SUPPLIED MATERIAL section start

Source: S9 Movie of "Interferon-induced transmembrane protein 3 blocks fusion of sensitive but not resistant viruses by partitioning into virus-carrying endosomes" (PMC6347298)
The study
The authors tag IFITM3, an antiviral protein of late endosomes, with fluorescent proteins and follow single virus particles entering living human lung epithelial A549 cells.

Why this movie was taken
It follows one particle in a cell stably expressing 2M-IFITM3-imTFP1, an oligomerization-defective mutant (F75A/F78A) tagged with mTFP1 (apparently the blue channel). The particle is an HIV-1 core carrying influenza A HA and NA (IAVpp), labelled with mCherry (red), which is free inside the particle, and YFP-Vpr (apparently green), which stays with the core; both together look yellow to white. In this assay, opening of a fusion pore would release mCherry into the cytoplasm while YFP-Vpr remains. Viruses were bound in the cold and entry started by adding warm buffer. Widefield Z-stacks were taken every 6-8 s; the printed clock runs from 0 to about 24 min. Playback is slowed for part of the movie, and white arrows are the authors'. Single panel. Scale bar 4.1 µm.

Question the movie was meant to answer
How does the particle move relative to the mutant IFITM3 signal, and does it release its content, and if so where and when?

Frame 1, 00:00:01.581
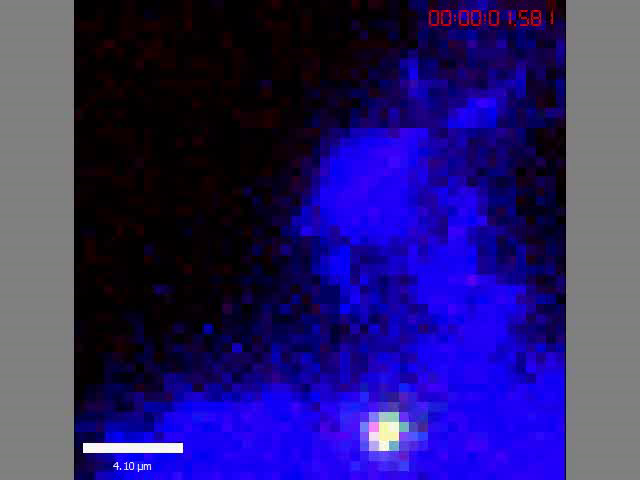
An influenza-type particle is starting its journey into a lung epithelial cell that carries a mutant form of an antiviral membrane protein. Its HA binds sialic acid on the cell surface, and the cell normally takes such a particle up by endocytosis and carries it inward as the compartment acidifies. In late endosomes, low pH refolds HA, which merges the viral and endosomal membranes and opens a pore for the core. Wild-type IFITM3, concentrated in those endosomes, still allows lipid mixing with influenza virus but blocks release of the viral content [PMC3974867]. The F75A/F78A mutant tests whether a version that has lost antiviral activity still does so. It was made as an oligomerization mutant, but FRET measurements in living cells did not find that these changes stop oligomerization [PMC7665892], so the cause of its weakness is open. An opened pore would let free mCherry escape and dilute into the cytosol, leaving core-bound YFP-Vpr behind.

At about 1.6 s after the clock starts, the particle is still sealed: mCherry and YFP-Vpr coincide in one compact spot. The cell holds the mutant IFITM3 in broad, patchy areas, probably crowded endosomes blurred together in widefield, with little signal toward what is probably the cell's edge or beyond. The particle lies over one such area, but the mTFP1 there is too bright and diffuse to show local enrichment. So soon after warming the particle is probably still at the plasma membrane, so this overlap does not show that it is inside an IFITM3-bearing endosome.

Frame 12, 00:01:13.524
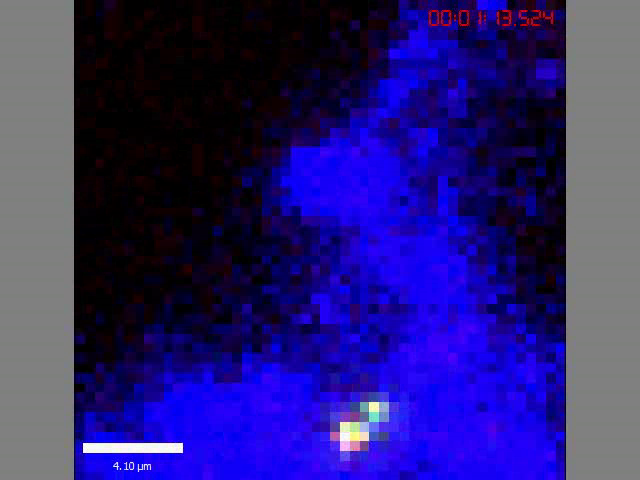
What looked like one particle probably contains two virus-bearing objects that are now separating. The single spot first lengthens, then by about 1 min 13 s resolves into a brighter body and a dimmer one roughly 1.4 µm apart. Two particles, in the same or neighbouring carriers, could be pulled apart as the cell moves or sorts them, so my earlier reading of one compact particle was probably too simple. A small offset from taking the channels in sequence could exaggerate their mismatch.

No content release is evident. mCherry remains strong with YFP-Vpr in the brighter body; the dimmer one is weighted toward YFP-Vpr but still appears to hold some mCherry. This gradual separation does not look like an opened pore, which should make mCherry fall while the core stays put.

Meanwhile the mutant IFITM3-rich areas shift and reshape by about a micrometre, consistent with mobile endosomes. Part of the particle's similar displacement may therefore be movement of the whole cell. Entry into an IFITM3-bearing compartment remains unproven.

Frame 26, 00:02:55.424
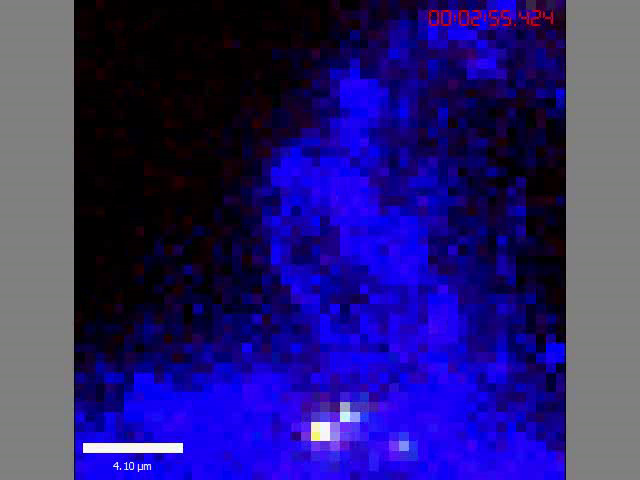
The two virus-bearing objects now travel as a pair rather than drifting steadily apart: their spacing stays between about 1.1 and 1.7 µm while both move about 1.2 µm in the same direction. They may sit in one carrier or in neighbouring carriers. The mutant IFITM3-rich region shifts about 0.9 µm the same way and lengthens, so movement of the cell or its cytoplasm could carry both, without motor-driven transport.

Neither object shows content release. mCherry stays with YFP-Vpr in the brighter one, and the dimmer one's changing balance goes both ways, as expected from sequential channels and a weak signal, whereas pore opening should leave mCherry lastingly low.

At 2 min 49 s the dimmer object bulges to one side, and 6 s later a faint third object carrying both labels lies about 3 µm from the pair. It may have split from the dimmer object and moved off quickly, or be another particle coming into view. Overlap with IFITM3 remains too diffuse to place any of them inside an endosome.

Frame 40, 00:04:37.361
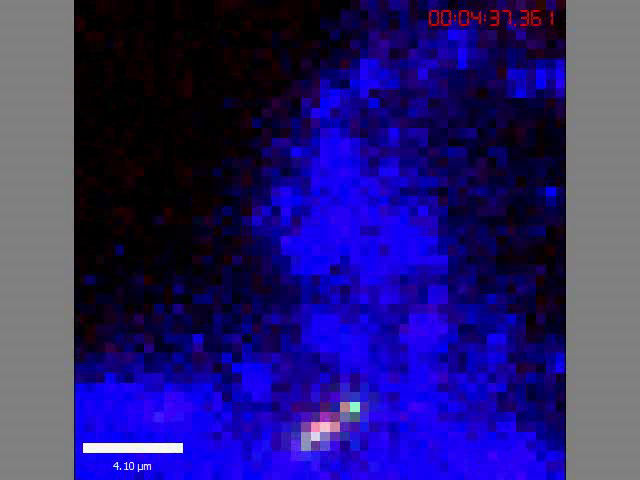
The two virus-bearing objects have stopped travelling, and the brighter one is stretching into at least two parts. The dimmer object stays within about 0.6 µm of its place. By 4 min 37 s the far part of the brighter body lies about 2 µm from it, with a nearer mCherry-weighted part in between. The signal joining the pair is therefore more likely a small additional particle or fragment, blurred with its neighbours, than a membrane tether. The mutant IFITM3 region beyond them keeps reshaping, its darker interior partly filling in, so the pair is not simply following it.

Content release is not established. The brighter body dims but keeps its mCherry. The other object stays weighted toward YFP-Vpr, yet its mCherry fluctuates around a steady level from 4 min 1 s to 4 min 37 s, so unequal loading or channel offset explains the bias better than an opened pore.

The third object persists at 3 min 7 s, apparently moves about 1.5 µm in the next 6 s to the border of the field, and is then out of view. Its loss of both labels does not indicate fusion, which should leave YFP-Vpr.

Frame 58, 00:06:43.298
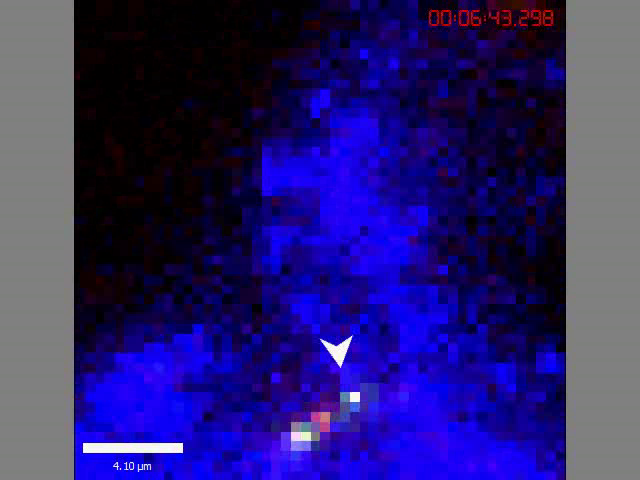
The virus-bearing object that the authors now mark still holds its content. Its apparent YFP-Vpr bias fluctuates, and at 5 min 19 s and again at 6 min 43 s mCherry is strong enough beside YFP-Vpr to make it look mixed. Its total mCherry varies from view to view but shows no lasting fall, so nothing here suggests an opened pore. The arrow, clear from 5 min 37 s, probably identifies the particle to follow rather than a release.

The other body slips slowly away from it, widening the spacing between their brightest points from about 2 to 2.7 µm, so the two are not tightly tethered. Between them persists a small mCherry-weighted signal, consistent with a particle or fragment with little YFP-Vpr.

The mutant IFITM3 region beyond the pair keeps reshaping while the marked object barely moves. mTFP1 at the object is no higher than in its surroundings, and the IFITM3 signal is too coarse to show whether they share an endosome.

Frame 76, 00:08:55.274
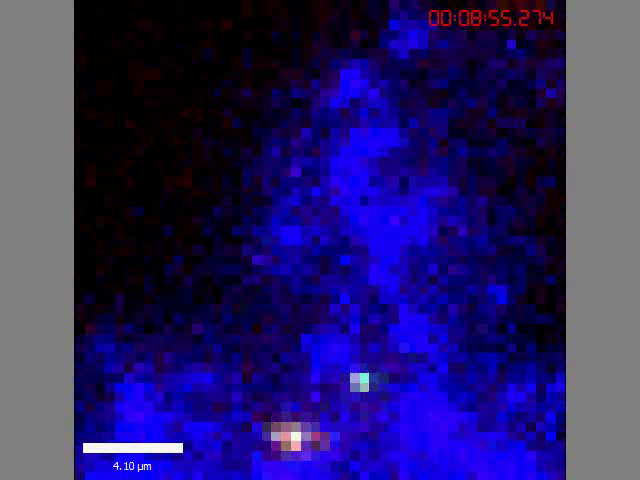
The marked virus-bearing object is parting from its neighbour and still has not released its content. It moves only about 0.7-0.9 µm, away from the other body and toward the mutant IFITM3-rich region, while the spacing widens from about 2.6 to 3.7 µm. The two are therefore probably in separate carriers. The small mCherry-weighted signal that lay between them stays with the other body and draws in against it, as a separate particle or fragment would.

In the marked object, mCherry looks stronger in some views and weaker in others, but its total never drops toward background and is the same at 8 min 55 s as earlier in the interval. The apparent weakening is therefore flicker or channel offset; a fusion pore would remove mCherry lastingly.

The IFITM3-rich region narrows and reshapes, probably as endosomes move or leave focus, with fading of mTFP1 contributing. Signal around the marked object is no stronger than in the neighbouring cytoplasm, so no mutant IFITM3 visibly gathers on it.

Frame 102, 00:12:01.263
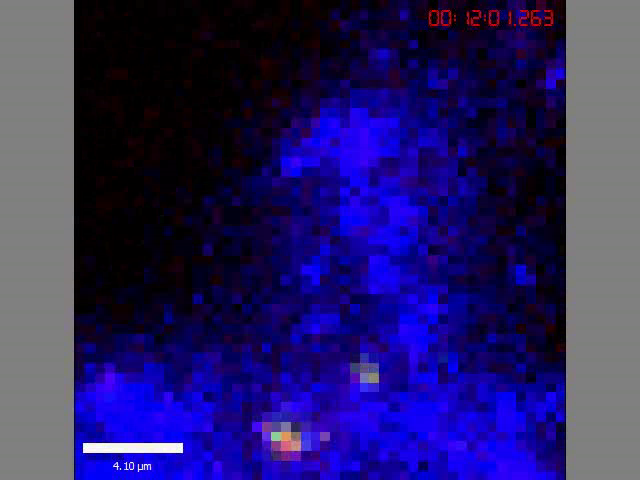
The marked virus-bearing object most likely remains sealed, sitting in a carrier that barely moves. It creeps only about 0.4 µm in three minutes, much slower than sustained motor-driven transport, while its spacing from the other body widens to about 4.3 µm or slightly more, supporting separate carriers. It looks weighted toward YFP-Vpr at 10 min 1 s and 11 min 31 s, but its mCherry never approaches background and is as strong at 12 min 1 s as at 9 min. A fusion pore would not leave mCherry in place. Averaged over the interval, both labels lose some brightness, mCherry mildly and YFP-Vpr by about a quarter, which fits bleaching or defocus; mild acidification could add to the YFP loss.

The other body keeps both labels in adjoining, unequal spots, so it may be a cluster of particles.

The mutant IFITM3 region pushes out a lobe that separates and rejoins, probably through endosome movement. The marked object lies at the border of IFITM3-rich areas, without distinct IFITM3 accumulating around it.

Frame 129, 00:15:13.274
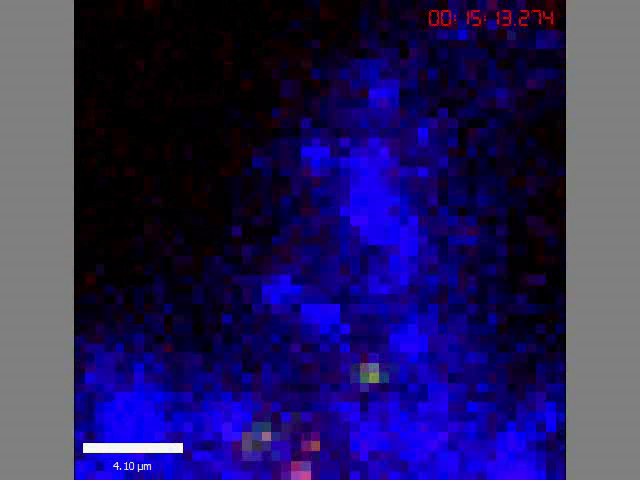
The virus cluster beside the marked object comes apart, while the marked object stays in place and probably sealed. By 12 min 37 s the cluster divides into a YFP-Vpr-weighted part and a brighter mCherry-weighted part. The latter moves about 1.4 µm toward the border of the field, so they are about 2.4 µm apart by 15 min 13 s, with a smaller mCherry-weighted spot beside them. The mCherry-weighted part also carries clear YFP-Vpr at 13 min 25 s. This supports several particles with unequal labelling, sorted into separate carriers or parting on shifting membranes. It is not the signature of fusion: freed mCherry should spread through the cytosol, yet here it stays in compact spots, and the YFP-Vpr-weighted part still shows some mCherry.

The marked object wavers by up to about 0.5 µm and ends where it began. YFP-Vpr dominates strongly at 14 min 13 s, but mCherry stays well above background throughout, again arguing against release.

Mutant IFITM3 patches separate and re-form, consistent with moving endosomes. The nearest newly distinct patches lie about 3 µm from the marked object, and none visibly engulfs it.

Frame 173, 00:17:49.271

SUPPLIED MATERIAL section end

WHAT TO PRODUCE: Copy all lines from the listing that contain "cluster".

OUTPUT:
The other body keeps both labels in adjoining, unequal spots, so it may be a cluster of particles.
The virus cluster beside the marked object comes apart, while the marked object stays in place and probably sealed. By 12 min 37 s the cluster divides into a YFP-Vpr-weighted part and a brighter mCherry-weighted part. The latter moves about 1.4 µm toward the border of the field, so they are about 2.4 µm apart by 15 min 13 s, with a smaller mCherry-weighted spot beside them. The mCherry-weighted part also carries clear YFP-Vpr at 13 min 25 s. This supports several particles with unequal labelling, sorted into separate carriers or parting on shifting membranes. It is not the signature of fusion: freed mCherry should spread through the cytosol, yet here it stays in compact spots, and the YFP-Vpr-weighted part still shows some mCherry.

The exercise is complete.